There is only so much fresh spinach one person can use and freeze! Now that you’ve realized you won’t be able to eat your garden’s abundance, I applaud you for ensuring the extras do not go to waste.
Thankfully, Summit County has an amazing program called Grow to Share, through which gardeners can donate surplus to local families in need. This is a rewarding opportunity to minimize food waste and share your hard work with our community.
Grow for you, Grow to Share
A partnership between High Country Conservation Center (HC3), Summit County Women, Infants, and Children (WIC), and the Family and Intercultural Resource Center (FIRC), Grow to Share provides local produce, nutritional education, and hands-on experiences to qualified families in Summit County.
In 2019, Grow to Share distributed 33 varieties of produce totaling more than 420 pounds! While a bag of spinach here or there may not seem like much, it adds up to a lot of food not wasted and redirected into the right hands.
Each day, thousands of our neighbors struggle to put healthy, fresh meals on their tables. In 2017, the Summit Daily stated that an estimated 3,400 Summit County residents regularly struggle with food insecurity. Fast forward three years and add a global pandemic, that number is likely much higher, and many families are facing increased hardships.

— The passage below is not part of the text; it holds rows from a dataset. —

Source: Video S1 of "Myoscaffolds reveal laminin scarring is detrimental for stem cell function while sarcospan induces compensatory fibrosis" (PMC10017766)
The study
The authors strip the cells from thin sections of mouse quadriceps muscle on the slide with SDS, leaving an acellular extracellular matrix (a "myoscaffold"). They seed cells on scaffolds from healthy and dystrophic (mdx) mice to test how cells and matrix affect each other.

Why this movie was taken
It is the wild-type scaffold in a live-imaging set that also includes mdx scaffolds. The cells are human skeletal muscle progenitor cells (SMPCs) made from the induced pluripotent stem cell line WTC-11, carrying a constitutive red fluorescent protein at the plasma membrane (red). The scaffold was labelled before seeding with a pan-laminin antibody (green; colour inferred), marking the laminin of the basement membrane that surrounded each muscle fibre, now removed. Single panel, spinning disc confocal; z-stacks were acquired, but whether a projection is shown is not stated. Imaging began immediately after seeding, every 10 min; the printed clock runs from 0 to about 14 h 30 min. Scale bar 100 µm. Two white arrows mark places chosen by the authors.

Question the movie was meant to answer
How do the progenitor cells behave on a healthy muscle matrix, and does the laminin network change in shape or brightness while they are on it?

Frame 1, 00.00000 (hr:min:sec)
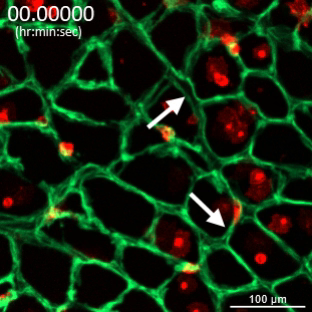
The green network is the laminin left behind when the muscle fibres were stripped out. Each closed outline is the basement membrane of one fibre cut across, and where neighbouring sheets separate, the interstitial space shows between them. In living muscle, laminin-211 anchors the fibre through dystroglycan and α7β1 integrin, and satellite cells lie against its inner face. Progenitors carry laminin-binding receptors too, so the scaffold probably offers them both adhesion and guidance. The experiment asks whether they use it this way, and whether their pulling or proteases alter the laminin in return.

At the start the SMPCs are scattered, mostly single, and in two situations. Many sit inside the emptied fibre profiles, where a compact, bright membrane-labelled body is often surrounded by a dim, broad skirt. This is probably a thin lamella from early spreading on the slide, though out-of-focus membrane could look similar. Others already touch laminin: the cell just above the lower arrow's tip lies flattened along the wall, and several compact cells overlap bright laminin at wall junctions. Few cells are strongly elongated, which fits recent seeding. The laminin is largely continuous, with some frayed or open stretches already present, so those gaps cannot be credited to later cell activity.

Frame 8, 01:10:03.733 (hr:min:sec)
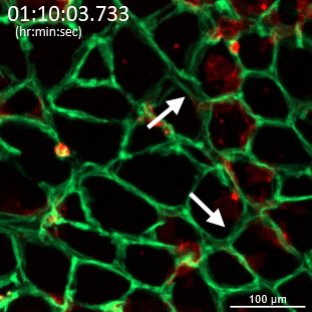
Over the first 70 minutes the progenitors flatten quickly and then engage the laminin, and at both arrows the laminin already changes. Most compact bodies inside the fibre profiles have thinned within 20–40 minutes while their dim skirts widened, which supports reading those skirts as lamellae, probably driven by Rac/Arp2/3 actin. Spreading then largely stops at the basement membrane: in the large round profile right of centre, membrane concentrates along one wall. The profile itself turns from round to polygonal as its walls straighten, so traction as well as simple obstruction is likely.

At the upper arrow, a small cell on the wall climbs it toward the tip between 20 and 70 minutes. As it passes, the crisp laminin sheet shifts roughly 10 µm toward the round profiles, and the strand above it loses its bright join with the cross-wall. Above the lower arrow's tip, the wall-hugging cell straightens into a taut band across the curve, then contracts to a compact spot while another process lies along the wall above. The wall there moves about 10 µm outward and becomes a broader, dimmer band. Its outward direction is not what that cell's inward pull would give, so release of tension or pull from the other face fits better.

A few cells, such as the round one at a free laminin end left of centre, have not spread. The rest of the network keeps its layout with slight dimming. Sheets splitting or tilting flat would explain the changes at the arrows; proteolysis is not shown.

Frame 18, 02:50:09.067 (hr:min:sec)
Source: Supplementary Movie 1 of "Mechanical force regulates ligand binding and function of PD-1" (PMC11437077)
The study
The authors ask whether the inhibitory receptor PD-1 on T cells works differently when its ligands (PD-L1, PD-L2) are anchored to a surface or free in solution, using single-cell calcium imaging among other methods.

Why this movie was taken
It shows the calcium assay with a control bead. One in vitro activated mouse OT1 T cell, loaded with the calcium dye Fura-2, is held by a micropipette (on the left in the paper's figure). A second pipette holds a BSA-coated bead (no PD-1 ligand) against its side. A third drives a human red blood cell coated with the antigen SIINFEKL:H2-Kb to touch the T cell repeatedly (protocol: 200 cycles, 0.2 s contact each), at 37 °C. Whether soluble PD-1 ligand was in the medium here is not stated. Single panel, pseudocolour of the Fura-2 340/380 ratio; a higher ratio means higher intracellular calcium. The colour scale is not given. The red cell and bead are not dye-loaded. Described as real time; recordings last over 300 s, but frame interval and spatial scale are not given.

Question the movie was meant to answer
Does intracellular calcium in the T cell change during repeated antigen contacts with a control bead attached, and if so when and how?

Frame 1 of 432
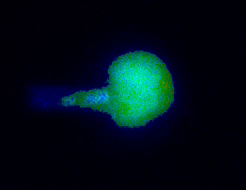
The T cell appears to be at or near its resting calcium level, although without a ratio scale or earlier frames this baseline is provisional. The pipette holds it by suction, drawing a tongue of cytoplasm into its mouth while the rest of the body stays rounded. The Fura-2 ratio is fairly even across the body, slightly higher along the edge facing away from the pipette and lower in part of the tongue. Thin, dim edges give noisy ratios, so I would not read these differences as local calcium signals.

The red cell and bead carry no dye, so neither can be seen, and the frame cannot show whether contacts have begun. When the red cell touches, OT1 receptors, helped by CD8, can bind SIINFEKL:H2-Kb. From other work, Lck and ZAP-70 then signal through LAT to PLCγ1, whose product IP3 releases calcium from the ER; store emptying makes STIM1 open Orai1 channels, sustaining entry from outside. Each touch lasts only 0.2 s, so the cell must probably accumulate signal over many brief encounters. The BSA bead offers no PD-1 ligand, so it controls for the bead's mechanical presence, and the test is whether and when antigen raises calcium.

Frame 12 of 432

Home and community gardeners are already supporting their health and the environment by growing their food. By taking this one step further, and donating any extra food, gardeners can also improve the health and quality of life of our community.
How to Donate
Whether you are a home gardener or have a plot at the community gardens, anyone can donate to Grow to Share! Simply harvest your produce, deliver it to one of the community gardens mentioned below, bag and label produce, and know that you are making a difference.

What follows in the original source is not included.